#### [Activity]
Only the lines from the top of the data through the line with "Continued from: Frame 425, 133.3 min" should be repeated, each exactly as written.

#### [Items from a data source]

"""

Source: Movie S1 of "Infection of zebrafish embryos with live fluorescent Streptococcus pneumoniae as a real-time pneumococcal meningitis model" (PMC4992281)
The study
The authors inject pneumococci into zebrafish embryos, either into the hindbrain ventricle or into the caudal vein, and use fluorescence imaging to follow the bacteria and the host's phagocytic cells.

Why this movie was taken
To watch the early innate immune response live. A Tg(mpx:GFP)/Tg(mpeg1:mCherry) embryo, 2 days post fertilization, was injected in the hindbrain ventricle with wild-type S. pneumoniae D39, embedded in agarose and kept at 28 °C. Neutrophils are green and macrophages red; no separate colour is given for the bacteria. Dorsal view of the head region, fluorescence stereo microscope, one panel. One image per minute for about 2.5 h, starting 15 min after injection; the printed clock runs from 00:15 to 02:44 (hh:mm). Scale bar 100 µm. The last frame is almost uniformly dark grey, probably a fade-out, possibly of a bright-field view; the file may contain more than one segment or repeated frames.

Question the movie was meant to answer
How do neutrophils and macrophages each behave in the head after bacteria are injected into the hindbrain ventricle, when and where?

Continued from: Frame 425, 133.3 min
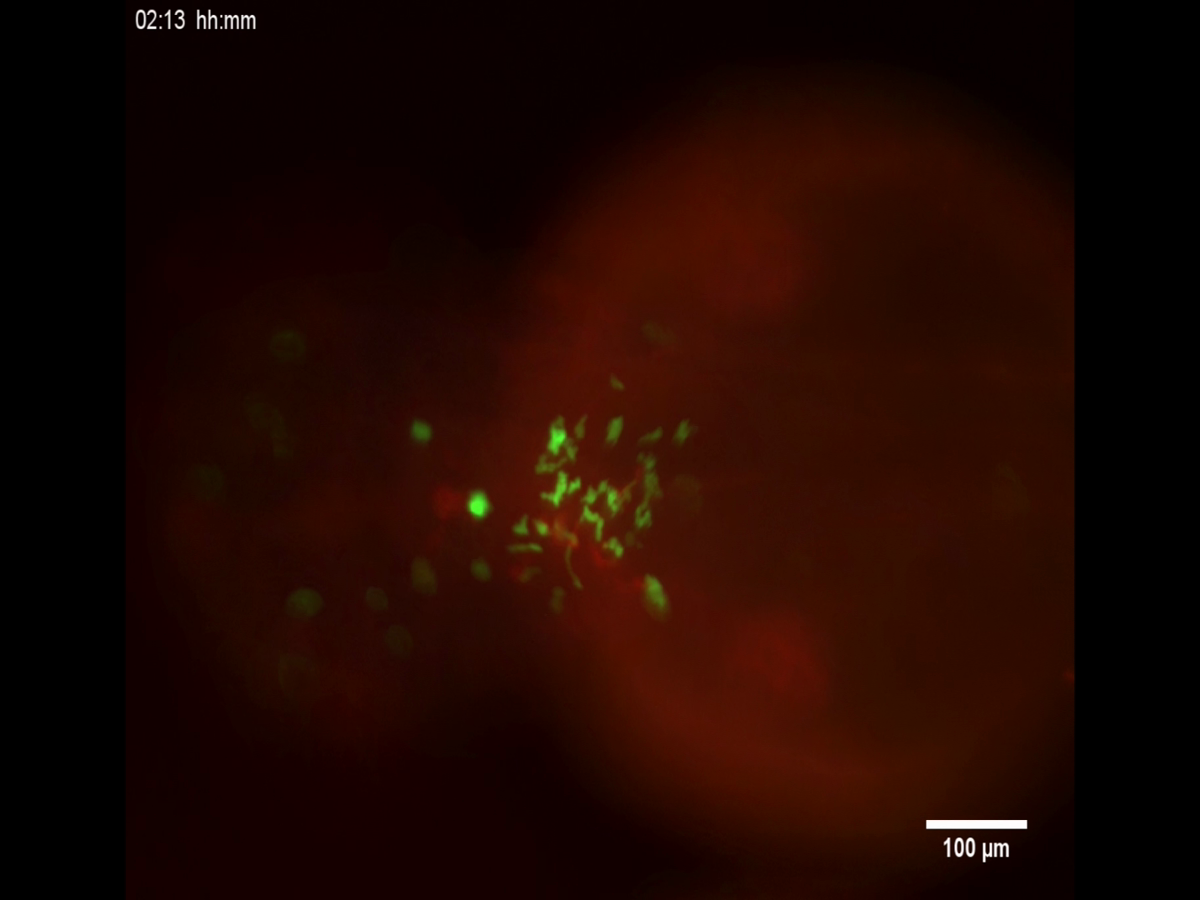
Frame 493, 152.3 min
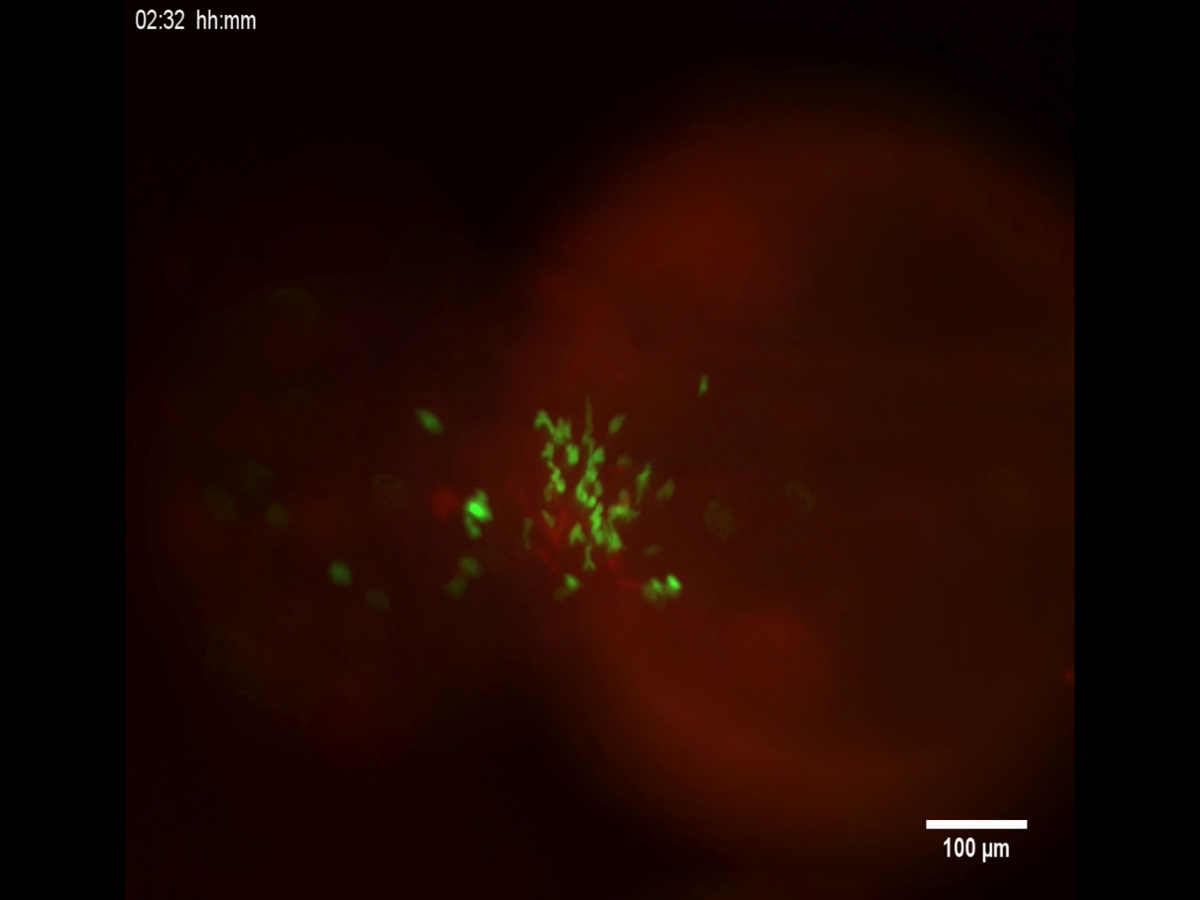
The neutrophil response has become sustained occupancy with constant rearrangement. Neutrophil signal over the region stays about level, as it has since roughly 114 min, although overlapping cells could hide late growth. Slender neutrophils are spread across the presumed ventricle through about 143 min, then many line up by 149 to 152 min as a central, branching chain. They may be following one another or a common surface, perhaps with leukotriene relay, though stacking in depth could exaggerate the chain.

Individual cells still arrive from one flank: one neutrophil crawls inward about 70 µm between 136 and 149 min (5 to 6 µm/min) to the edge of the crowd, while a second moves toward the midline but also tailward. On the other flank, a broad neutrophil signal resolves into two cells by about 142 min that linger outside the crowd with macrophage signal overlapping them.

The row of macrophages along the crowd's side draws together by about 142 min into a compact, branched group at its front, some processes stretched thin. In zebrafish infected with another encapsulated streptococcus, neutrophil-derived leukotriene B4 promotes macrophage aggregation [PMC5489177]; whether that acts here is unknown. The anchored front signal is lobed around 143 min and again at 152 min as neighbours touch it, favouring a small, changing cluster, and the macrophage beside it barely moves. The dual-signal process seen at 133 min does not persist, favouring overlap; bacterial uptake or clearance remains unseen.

"""

#### [Answer for this exercise]
Source: Movie S1 of "Infection of zebrafish embryos with live fluorescent Streptococcus pneumoniae as a real-time pneumococcal meningitis model" (PMC4992281)
The study
The authors inject pneumococci into zebrafish embryos, either into the hindbrain ventricle or into the caudal vein, and use fluorescence imaging to follow the bacteria and the host's phagocytic cells.

Why this movie was taken
To watch the early innate immune response live. A Tg(mpx:GFP)/Tg(mpeg1:mCherry) embryo, 2 days post fertilization, was injected in the hindbrain ventricle with wild-type S. pneumoniae D39, embedded in agarose and kept at 28 °C. Neutrophils are green and macrophages red; no separate colour is given for the bacteria. Dorsal view of the head region, fluorescence stereo microscope, one panel. One image per minute for about 2.5 h, starting 15 min after injection; the printed clock runs from 00:15 to 02:44 (hh:mm). Scale bar 100 µm. The last frame is almost uniformly dark grey, probably a fade-out, possibly of a bright-field view; the file may contain more than one segment or repeated frames.

Question the movie was meant to answer
How do neutrophils and macrophages each behave in the head after bacteria are injected into the hindbrain ventricle, when and where?

Continued from: Frame 425, 133.3 min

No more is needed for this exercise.